#### [Problem to work on]
Could you retype the records word for word but without any pictures?

Source data
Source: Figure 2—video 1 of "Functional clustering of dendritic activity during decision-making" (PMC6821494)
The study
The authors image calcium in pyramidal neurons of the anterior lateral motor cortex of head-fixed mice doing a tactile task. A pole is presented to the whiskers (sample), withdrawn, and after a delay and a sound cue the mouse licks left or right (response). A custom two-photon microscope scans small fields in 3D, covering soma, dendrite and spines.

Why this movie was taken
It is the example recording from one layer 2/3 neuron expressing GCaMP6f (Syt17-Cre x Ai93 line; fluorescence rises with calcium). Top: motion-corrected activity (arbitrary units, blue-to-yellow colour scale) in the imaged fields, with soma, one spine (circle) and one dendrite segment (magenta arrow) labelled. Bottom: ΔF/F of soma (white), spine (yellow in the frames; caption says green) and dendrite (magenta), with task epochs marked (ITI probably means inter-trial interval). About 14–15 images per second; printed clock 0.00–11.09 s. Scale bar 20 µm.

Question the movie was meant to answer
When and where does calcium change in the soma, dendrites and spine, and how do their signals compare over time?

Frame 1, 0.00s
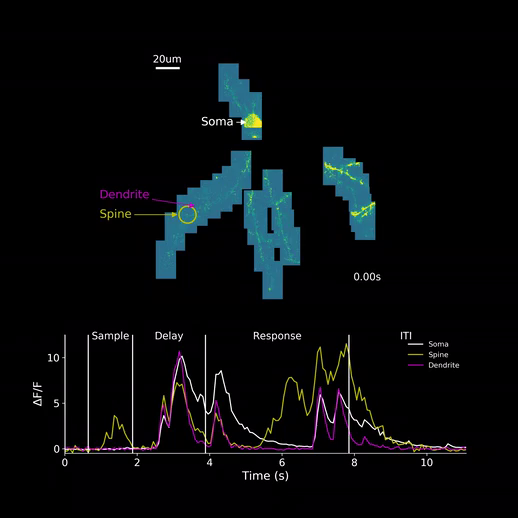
This is one layer 2/3 pyramidal neuron in the anterior lateral motor cortex, a region that in other work helps plan and drive directional licking (PMC10620095). Its spines receive most of its excitatory synapses. Glutamate released there can admit calcium through NMDA receptors, and the thin spine neck helps keep that calcium local. When the soma fires, action potentials can travel back into the dendrites and open voltage-gated calcium channels, so soma, shaft and spine can rise together. GCaMP6f reports both kinds of event, smoothed over some hundreds of milliseconds. Comparing one spine with its nearby dendrite and the soma therefore tests whether calcium is local or shared across the cell during touch, delay and licking.

At this moment, before the sample epoch, the neuron is quiet at all three measured sites: the soma, spine and dendrite traces all start near zero ΔF/F, although the plot already displays the whole trial. The soma still looks bright, which probably reflects its large, indicator-filled volume, and most dendrites are faint. In the separate field, two sets of bright processes cross obliquely over a much fainter branch that runs along the field. Their different course and brightness suggest they may belong to another, active neuron, but without a trace one frame cannot tell activity from resting indicator.

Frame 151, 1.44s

#### [Response to this exercise]
Source: Figure 2—video 1 of "Functional clustering of dendritic activity during decision-making" (PMC6821494)
The study
The authors image calcium in pyramidal neurons of the anterior lateral motor cortex of head-fixed mice doing a tactile task. A pole is presented to the whiskers (sample), withdrawn, and after a delay and a sound cue the mouse licks left or right (response). A custom two-photon microscope scans small fields in 3D, covering soma, dendrite and spines.

Why this movie was taken
It is the example recording from one layer 2/3 neuron expressing GCaMP6f (Syt17-Cre x Ai93 line; fluorescence rises with calcium). Top: motion-corrected activity (arbitrary units, blue-to-yellow colour scale) in the imaged fields, with soma, one spine (circle) and one dendrite segment (magenta arrow) labelled. Bottom: ΔF/F of soma (white), spine (yellow in the frames; caption says green) and dendrite (magenta), with task epochs marked (ITI probably means inter-trial interval). About 14–15 images per second; printed clock 0.00–11.09 s. Scale bar 20 µm.

Question the movie was meant to answer
When and where does calcium change in the soma, dendrites and spine, and how do their signals compare over time?

Frame 1, 0.00s
This is one layer 2/3 pyramidal neuron in the anterior lateral motor cortex, a region that in other work helps plan and drive directional licking (PMC10620095). Its spines receive most of its excitatory synapses. Glutamate released there can admit calcium through NMDA receptors, and the thin spine neck helps keep that calcium local. When the soma fires, action potentials can travel back into the dendrites and open voltage-gated calcium channels, so soma, shaft and spine can rise together. GCaMP6f reports both kinds of event, smoothed over some hundreds of milliseconds. Comparing one spine with its nearby dendrite and the soma therefore tests whether calcium is local or shared across the cell during touch, delay and licking.

At this moment, before the sample epoch, the neuron is quiet at all three measured sites: the soma, spine and dendrite traces all start near zero ΔF/F, although the plot already displays the whole trial. The soma still looks bright, which probably reflects its large, indicator-filled volume, and most dendrites are faint. In the separate field, two sets of bright processes cross obliquely over a much fainter branch that runs along the field. Their different course and brightness suggest they may belong to another, active neuron, but without a trace one frame cannot tell activity from resting indicator.

Frame 151, 1.44s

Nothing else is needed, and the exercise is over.